By now, the terrace is becoming busier with what a local wag likes to call the summer League of Nations: British, Germans, and Dutch escaping from the gray chill of the northern summer; Parisians seeing how the southern half lives; and, in recent years, orderly groups of Japanese and Chinese. These latter visitors can be seen drifting down the main street of the village in docile pairs, talking quietly—so quietly, in fact, that it prompts some café regulars to wonder whether noisy people actually exist on the other side of the world.
And so the ebb and flow of village life continues throughout the morning until the street suddenly becomes less crowded and the café tables overflow with lunchtime diners. The level of chatter rises, and the waitresses perform miracles of balance as they wriggle among the tables, their trays loaded with bottles, glasses, platefuls of the plat du jour, and whatever can be cooked on the indoor barbecue. A favorite dish is figatelli, the rich and wonderfully tasty Corsican pork sausage, served with a large baked potato and guaranteed to get you through the afternoon.

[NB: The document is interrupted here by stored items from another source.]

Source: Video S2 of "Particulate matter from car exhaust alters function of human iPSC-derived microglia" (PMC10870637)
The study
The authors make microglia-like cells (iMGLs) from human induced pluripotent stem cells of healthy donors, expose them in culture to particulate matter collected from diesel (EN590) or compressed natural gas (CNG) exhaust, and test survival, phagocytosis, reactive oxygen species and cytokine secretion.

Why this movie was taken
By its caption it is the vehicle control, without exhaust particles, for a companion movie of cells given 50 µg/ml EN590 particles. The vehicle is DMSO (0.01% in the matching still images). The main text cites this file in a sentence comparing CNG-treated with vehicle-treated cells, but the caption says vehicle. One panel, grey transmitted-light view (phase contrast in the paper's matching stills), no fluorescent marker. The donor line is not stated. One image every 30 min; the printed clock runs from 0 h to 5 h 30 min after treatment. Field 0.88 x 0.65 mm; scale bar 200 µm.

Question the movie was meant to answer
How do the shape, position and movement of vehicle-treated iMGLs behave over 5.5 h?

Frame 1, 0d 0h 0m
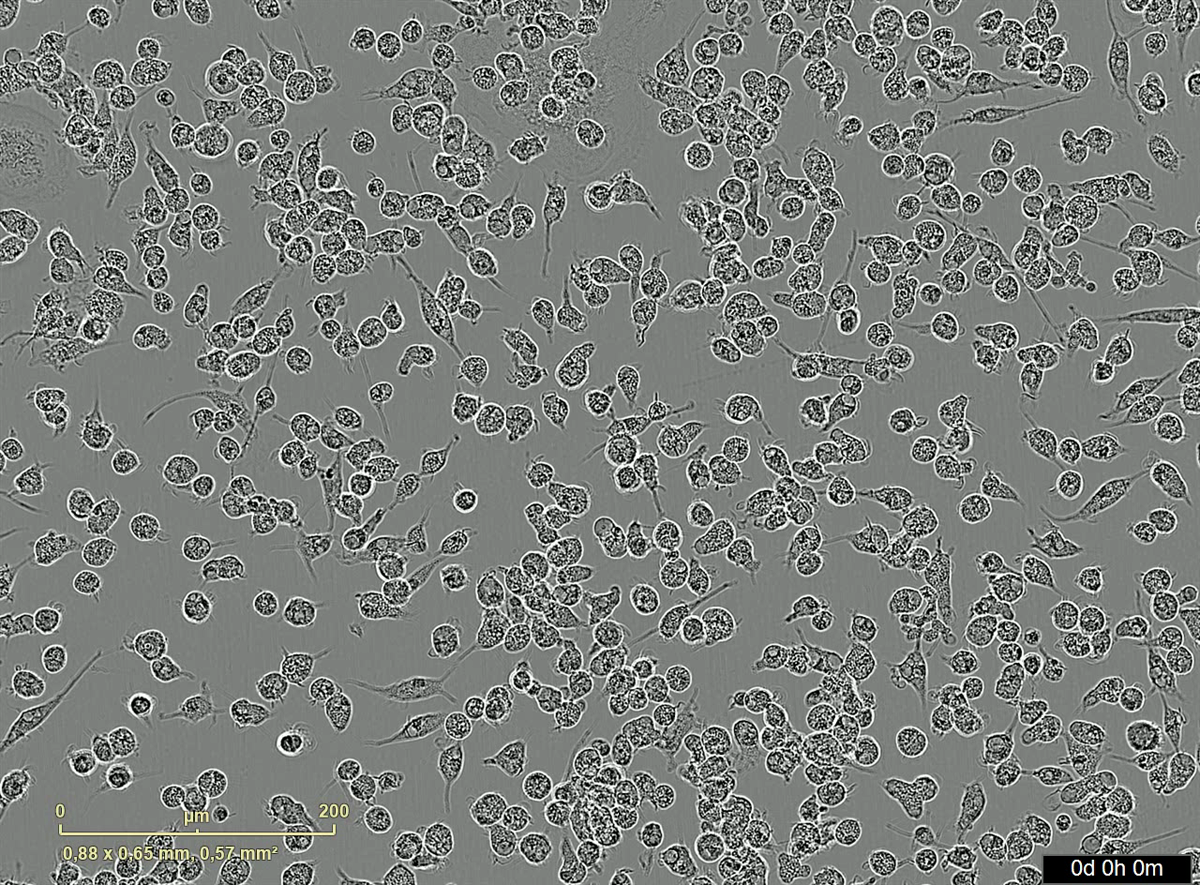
These are human microglia-like cells made from induced pluripotent stem cells, a culture model of the brain's resident macrophages. In the brain, microglia survey tissue by extending and retracting actin- and microtubule-supported processes, move toward cues such as ATP, and engulf debris. In culture they attach loosely, so their shape reflects a balance between cortical tension, which rounds them, and adhesion and protrusion, which spread them. This well received only the vehicle, DMSO, with no exhaust particles, so it should reveal the cells' baseline shape changes and motility, against which the particle-treated companion can be judged.

At time zero the population is dense and mixed. Most cells are compact and rounded, many bearing short, spiky protrusions, which suggests they are only lightly spread rather than dead. A minority are spindle-shaped or carry one or two long, thin processes, so they are adherent and polarised. A few, near the top and left edges, lie extremely flat around a granular centre. Many cells touch in chains and clumps, through adhesion, crowding or settling. Granular interiors probably reflect vesicles and lysosomes, so texture alone does not show particle uptake. A few small, strongly refractile cells may be detached or dying. One frame cannot establish movement.

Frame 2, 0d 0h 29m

By about three, the café terrace is once again sleepy and sparsely populat
ed. Some customers have gone to answer the call of the siesta; others are up to their necks in the cool water of their pool. The café waitresses breathe a sigh of relief, and Laure, finally, can have a late lunch.
But quiet though the afternoon may be, it is often the preferred time for some highly personal activity as Laure becomes a one-woman advice center for those with problems. These will vary enormously: a dispute with the neighbors; an ill-advised affair; a grasping bank manager; a doctor who doesn’t seem to care; a son with adolescent traumas; a daughter struggling with early womanhood; and, inevitably, those minor ailments that the French take such pleasure in discussing. All of these are listened to intently, and Laure’s opinion is given when asked for. But advice is by no means the only part of the service offered. By far the most appreciated benefit of these consultations is that they provide a sympathetic audience and a measure of comfort for those who are going through difficulties. It’s not all that different from a visit to a psychiatrist, except that you’re more likely to get a glass of wine than a bill.
In Provence, there is a dramatic difference between the sweltering, hectic days of summer and the quiet, icy, almost deserted weeks of winter. This is the annual problem faced by the café’s personnel director, who is, once again, Laure. In the winter, she can count on her husband to lend a hand when he’s not pruning in the vineyard, and she has Annie, her permanent treasure, a local girl who has worked at the café since she was a teenager some years ago. But in the summer, this is not enough. Four or five more are needed to cope with the crowds.
Luckily, there are always plenty of students on vacation looking for some pocket money, and in the high season it is not unknown for your coffee to be served to you by a young woman on the brink of a degree in applied physics. But as willing as these summer recruits are, they have a lot to learn about essential café procedures. This is where Annie is invaluable, and this is when part of the terrace turns into her classroom, where she can pass on what she has learned over the years of active café duty. She runs a tight class, helped by a sharp eye for detail and the disposition of a sergeant-major.